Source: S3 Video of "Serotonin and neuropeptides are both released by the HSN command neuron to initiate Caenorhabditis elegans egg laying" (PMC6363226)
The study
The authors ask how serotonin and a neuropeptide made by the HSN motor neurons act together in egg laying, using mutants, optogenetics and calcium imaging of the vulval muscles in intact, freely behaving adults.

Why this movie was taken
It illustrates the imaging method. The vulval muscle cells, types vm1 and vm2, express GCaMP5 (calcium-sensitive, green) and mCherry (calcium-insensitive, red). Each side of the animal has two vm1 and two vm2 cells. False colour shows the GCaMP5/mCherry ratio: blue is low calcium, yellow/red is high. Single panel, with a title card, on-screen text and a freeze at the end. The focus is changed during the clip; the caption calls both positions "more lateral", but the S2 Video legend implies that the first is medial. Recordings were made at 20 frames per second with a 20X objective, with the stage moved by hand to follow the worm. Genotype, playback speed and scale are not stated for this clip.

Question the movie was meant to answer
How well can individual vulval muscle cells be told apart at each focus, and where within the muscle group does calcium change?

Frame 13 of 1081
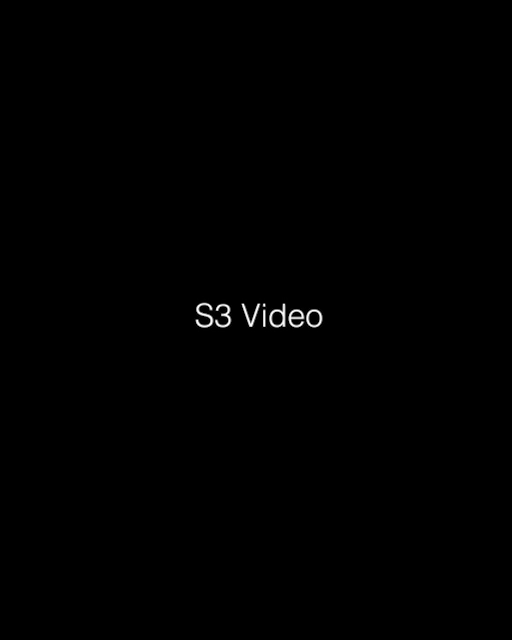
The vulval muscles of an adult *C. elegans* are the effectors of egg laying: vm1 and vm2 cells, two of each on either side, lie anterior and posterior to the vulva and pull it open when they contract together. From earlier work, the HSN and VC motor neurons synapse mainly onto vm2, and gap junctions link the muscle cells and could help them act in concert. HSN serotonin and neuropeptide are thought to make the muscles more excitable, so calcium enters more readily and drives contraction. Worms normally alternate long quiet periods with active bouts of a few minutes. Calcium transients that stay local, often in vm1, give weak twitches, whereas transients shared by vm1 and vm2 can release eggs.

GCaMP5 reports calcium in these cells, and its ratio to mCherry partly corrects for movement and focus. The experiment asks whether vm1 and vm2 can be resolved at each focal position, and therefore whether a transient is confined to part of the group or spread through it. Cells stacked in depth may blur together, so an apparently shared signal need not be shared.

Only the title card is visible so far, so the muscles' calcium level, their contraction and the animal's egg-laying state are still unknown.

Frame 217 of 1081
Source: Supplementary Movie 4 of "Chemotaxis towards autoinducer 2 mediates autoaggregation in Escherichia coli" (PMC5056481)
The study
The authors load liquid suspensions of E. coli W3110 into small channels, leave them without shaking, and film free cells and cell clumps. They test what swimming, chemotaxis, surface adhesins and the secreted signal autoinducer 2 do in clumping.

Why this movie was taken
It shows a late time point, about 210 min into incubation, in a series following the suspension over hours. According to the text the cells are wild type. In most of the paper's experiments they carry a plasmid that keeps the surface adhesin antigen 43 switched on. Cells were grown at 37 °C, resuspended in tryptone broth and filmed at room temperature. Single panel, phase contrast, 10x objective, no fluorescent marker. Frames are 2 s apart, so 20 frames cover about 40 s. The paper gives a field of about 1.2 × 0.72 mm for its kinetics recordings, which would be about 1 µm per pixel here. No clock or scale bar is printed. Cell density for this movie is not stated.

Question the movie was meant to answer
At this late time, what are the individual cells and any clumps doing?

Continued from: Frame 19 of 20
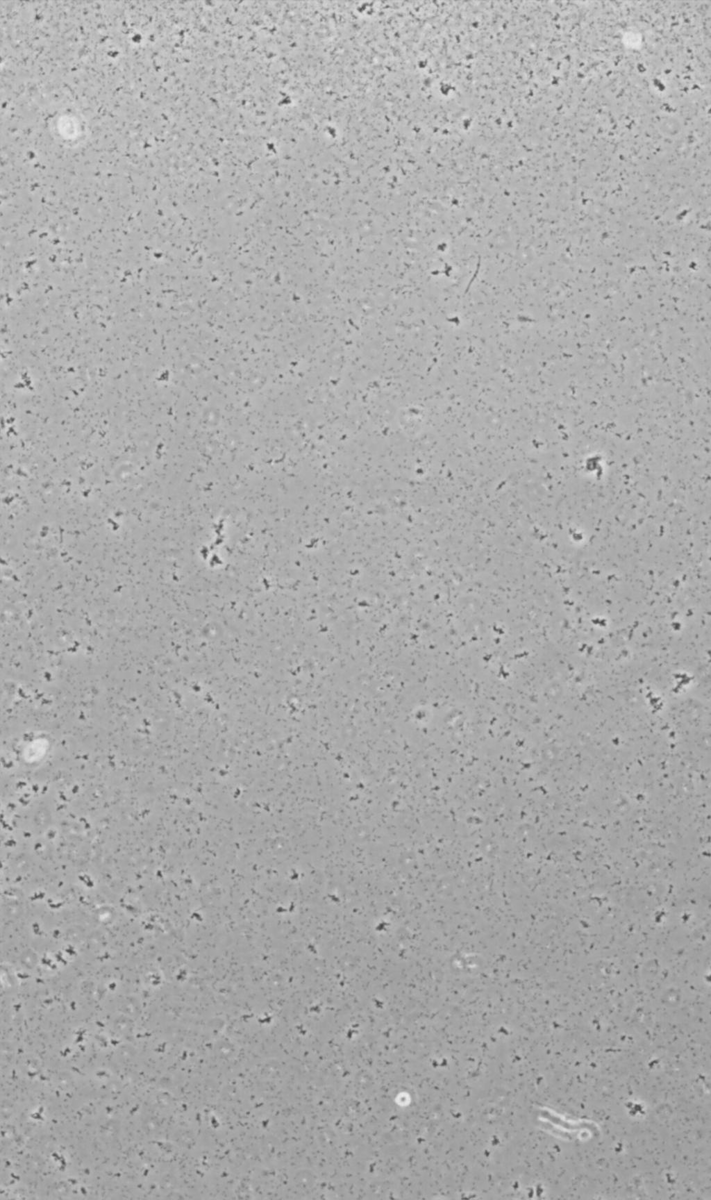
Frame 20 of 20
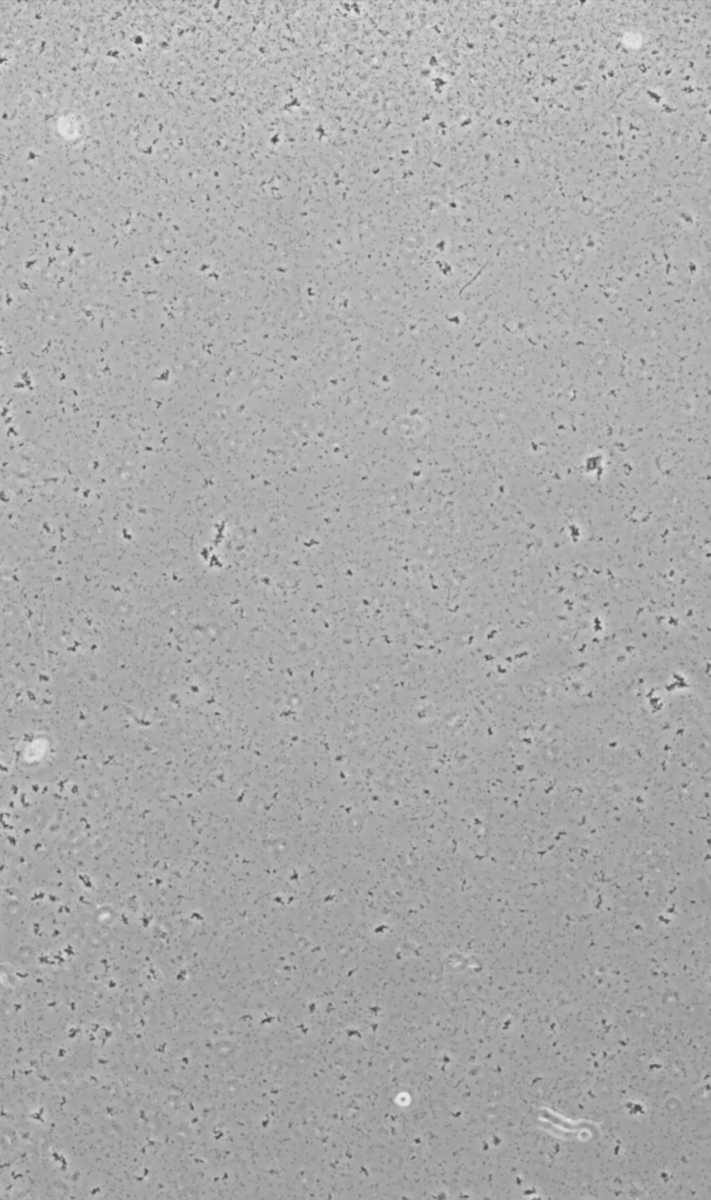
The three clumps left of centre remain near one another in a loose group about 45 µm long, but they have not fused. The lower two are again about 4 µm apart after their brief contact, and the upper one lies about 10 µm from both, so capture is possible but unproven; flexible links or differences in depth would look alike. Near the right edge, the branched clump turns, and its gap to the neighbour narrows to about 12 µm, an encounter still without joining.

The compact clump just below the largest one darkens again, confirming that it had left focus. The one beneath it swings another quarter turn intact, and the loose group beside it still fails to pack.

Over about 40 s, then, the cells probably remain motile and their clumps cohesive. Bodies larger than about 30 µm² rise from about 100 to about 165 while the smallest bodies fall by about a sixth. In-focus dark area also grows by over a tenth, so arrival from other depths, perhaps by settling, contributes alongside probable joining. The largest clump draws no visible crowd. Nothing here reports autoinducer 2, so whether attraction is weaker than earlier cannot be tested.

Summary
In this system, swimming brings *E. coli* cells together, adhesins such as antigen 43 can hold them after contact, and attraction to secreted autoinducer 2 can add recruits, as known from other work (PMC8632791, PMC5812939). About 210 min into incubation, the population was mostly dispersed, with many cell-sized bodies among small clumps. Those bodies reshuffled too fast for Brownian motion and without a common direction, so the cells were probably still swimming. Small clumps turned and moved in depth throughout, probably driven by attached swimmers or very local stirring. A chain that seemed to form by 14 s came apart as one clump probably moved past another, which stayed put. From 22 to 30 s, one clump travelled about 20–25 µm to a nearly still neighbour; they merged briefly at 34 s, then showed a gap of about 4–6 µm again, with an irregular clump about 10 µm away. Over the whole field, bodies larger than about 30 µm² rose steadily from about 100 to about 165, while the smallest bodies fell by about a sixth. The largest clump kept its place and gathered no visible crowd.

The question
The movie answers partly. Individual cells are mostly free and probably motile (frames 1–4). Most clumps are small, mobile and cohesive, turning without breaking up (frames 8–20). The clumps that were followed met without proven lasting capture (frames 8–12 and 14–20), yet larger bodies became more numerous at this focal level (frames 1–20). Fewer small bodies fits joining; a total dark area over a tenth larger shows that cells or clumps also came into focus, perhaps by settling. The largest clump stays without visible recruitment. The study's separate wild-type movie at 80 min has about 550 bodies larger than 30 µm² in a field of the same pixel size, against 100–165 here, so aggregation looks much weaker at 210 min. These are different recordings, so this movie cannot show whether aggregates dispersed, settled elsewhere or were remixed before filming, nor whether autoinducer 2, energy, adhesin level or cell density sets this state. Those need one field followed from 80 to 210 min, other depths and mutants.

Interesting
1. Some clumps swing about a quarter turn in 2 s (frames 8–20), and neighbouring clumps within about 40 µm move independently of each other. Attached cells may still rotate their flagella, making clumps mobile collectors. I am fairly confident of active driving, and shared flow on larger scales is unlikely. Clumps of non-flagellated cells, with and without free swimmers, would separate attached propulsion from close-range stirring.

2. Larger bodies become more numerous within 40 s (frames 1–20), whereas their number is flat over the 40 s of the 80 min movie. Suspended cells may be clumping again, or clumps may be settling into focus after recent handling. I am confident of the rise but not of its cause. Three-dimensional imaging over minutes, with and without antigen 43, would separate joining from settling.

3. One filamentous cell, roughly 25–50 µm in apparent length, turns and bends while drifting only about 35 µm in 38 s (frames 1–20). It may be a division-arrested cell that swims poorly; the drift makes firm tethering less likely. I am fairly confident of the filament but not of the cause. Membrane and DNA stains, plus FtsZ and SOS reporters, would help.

----------------------------------------

Exactly as written, print each entry, leaving all pictures out.

__Written answer__.
Source: S3 Video of "Serotonin and neuropeptides are both released by the HSN command neuron to initiate Caenorhabditis elegans egg laying" (PMC6363226)
The study
The authors ask how serotonin and a neuropeptide made by the HSN motor neurons act together in egg laying, using mutants, optogenetics and calcium imaging of the vulval muscles in intact, freely behaving adults.

Why this movie was taken
It illustrates the imaging method. The vulval muscle cells, types vm1 and vm2, express GCaMP5 (calcium-sensitive, green) and mCherry (calcium-insensitive, red). Each side of the animal has two vm1 and two vm2 cells. False colour shows the GCaMP5/mCherry ratio: blue is low calcium, yellow/red is high. Single panel, with a title card, on-screen text and a freeze at the end. The focus is changed during the clip; the caption calls both positions "more lateral", but the S2 Video legend implies that the first is medial. Recordings were made at 20 frames per second with a 20X objective, with the stage moved by hand to follow the worm. Genotype, playback speed and scale are not stated for this clip.

Question the movie was meant to answer
How well can individual vulval muscle cells be told apart at each focus, and where within the muscle group does calcium change?

Frame 13 of 1081
The vulval muscles of an adult *C. elegans* are the effectors of egg laying: vm1 and vm2 cells, two of each on either side, lie anterior and posterior to the vulva and pull it open when they contract together. From earlier work, the HSN and VC motor neurons synapse mainly onto vm2, and gap junctions link the muscle cells and could help them act in concert. HSN serotonin and neuropeptide are thought to make the muscles more excitable, so calcium enters more readily and drives contraction. Worms normally alternate long quiet periods with active bouts of a few minutes. Calcium transients that stay local, often in vm1, give weak twitches, whereas transients shared by vm1 and vm2 can release eggs.

GCaMP5 reports calcium in these cells, and its ratio to mCherry partly corrects for movement and focus. The experiment asks whether vm1 and vm2 can be resolved at each focal position, and therefore whether a transient is confined to part of the group or spread through it. Cells stacked in depth may blur together, so an apparently shared signal need not be shared.

Only the title card is visible so far, so the muscles' calcium level, their contraction and the animal's egg-laying state are still unknown.

Frame 217 of 1081
Source: Supplementary Movie 4 of "Chemotaxis towards autoinducer 2 mediates autoaggregation in Escherichia coli" (PMC5056481)
The study
The authors load liquid suspensions of E. coli W3110 into small channels, leave them without shaking, and film free cells and cell clumps. They test what swimming, chemotaxis, surface adhesins and the secreted signal autoinducer 2 do in clumping.

Why this movie was taken
It shows a late time point, about 210 min into incubation, in a series following the suspension over hours. According to the text the cells are wild type. In most of the paper's experiments they carry a plasmid that keeps the surface adhesin antigen 43 switched on. Cells were grown at 37 °C, resuspended in tryptone broth and filmed at room temperature. Single panel, phase contrast, 10x objective, no fluorescent marker. Frames are 2 s apart, so 20 frames cover about 40 s. The paper gives a field of about 1.2 × 0.72 mm for its kinetics recordings, which would be about 1 µm per pixel here. No clock or scale bar is printed. Cell density for this movie is not stated.

Question the movie was meant to answer
At this late time, what are the individual cells and any clumps doing?

Continued from: Frame 19 of 20
Frame 20 of 20
The three clumps left of centre remain near one another in a loose group about 45 µm long, but they have not fused. The lower two are again about 4 µm apart after their brief contact, and the upper one lies about 10 µm from both, so capture is possible but unproven; flexible links or differences in depth would look alike. Near the right edge, the branched clump turns, and its gap to the neighbour narrows to about 12 µm, an encounter still without joining.

The compact clump just below the largest one darkens again, confirming that it had left focus. The one beneath it swings another quarter turn intact, and the loose group beside it still fails to pack.

Over about 40 s, then, the cells probably remain motile and their clumps cohesive. Bodies larger than about 30 µm² rise from about 100 to about 165 while the smallest bodies fall by about a sixth. In-focus dark area also grows by over a tenth, so arrival from other depths, perhaps by settling, contributes alongside probable joining. The largest clump draws no visible crowd. Nothing here reports autoinducer 2, so whether attraction is weaker than earlier cannot be tested.

Summary
In this system, swimming brings *E. coli* cells together, adhesins such as antigen 43 can hold them after contact, and attraction to secreted autoinducer 2 can add recruits, as known from other work (PMC8632791, PMC5812939). About 210 min into incubation, the population was mostly dispersed, with many cell-sized bodies among small clumps. Those bodies reshuffled too fast for Brownian motion and without a common direction, so the cells were probably still swimming. Small clumps turned and moved in depth throughout, probably driven by attached swimmers or very local stirring. A chain that seemed to form by 14 s came apart as one clump probably moved past another, which stayed put. From 22 to 30 s, one clump travelled about 20–25 µm to a nearly still neighbour; they merged briefly at 34 s, then showed a gap of about 4–6 µm again, with an irregular clump about 10 µm away. Over the whole field, bodies larger than about 30 µm² rose steadily from about 100 to about 165, while the smallest bodies fell by about a sixth. The largest clump kept its place and gathered no visible crowd.

The question
The movie answers partly. Individual cells are mostly free and probably motile (frames 1–4). Most clumps are small, mobile and cohesive, turning without breaking up (frames 8–20). The clumps that were followed met without proven lasting capture (frames 8–12 and 14–20), yet larger bodies became more numerous at this focal level (frames 1–20). Fewer small bodies fits joining; a total dark area over a tenth larger shows that cells or clumps also came into focus, perhaps by settling. The largest clump stays without visible recruitment. The study's separate wild-type movie at 80 min has about 550 bodies larger than 30 µm² in a field of the same pixel size, against 100–165 here, so aggregation looks much weaker at 210 min. These are different recordings, so this movie cannot show whether aggregates dispersed, settled elsewhere or were remixed before filming, nor whether autoinducer 2, energy, adhesin level or cell density sets this state. Those need one field followed from 80 to 210 min, other depths and mutants.

Interesting
1. Some clumps swing about a quarter turn in 2 s (frames 8–20), and neighbouring clumps within about 40 µm move independently of each other. Attached cells may still rotate their flagella, making clumps mobile collectors. I am fairly confident of active driving, and shared flow on larger scales is unlikely. Clumps of non-flagellated cells, with and without free swimmers, would separate attached propulsion from close-range stirring.

2. Larger bodies become more numerous within 40 s (frames 1–20), whereas their number is flat over the 40 s of the 80 min movie. Suspended cells may be clumping again, or clumps may be settling into focus after recent handling. I am confident of the rise but not of its cause. Three-dimensional imaging over minutes, with and without antigen 43, would separate joining from settling.

3. One filamentous cell, roughly 25–50 µm in apparent length, turns and bends while drifting only about 35 µm in 38 s (frames 1–20). It may be a division-arrested cell that swims poorly; the drift makes firm tethering less likely. I am fairly confident of the filament but not of the cause. Membrane and DNA stains, plus FtsZ and SOS reporters, would help.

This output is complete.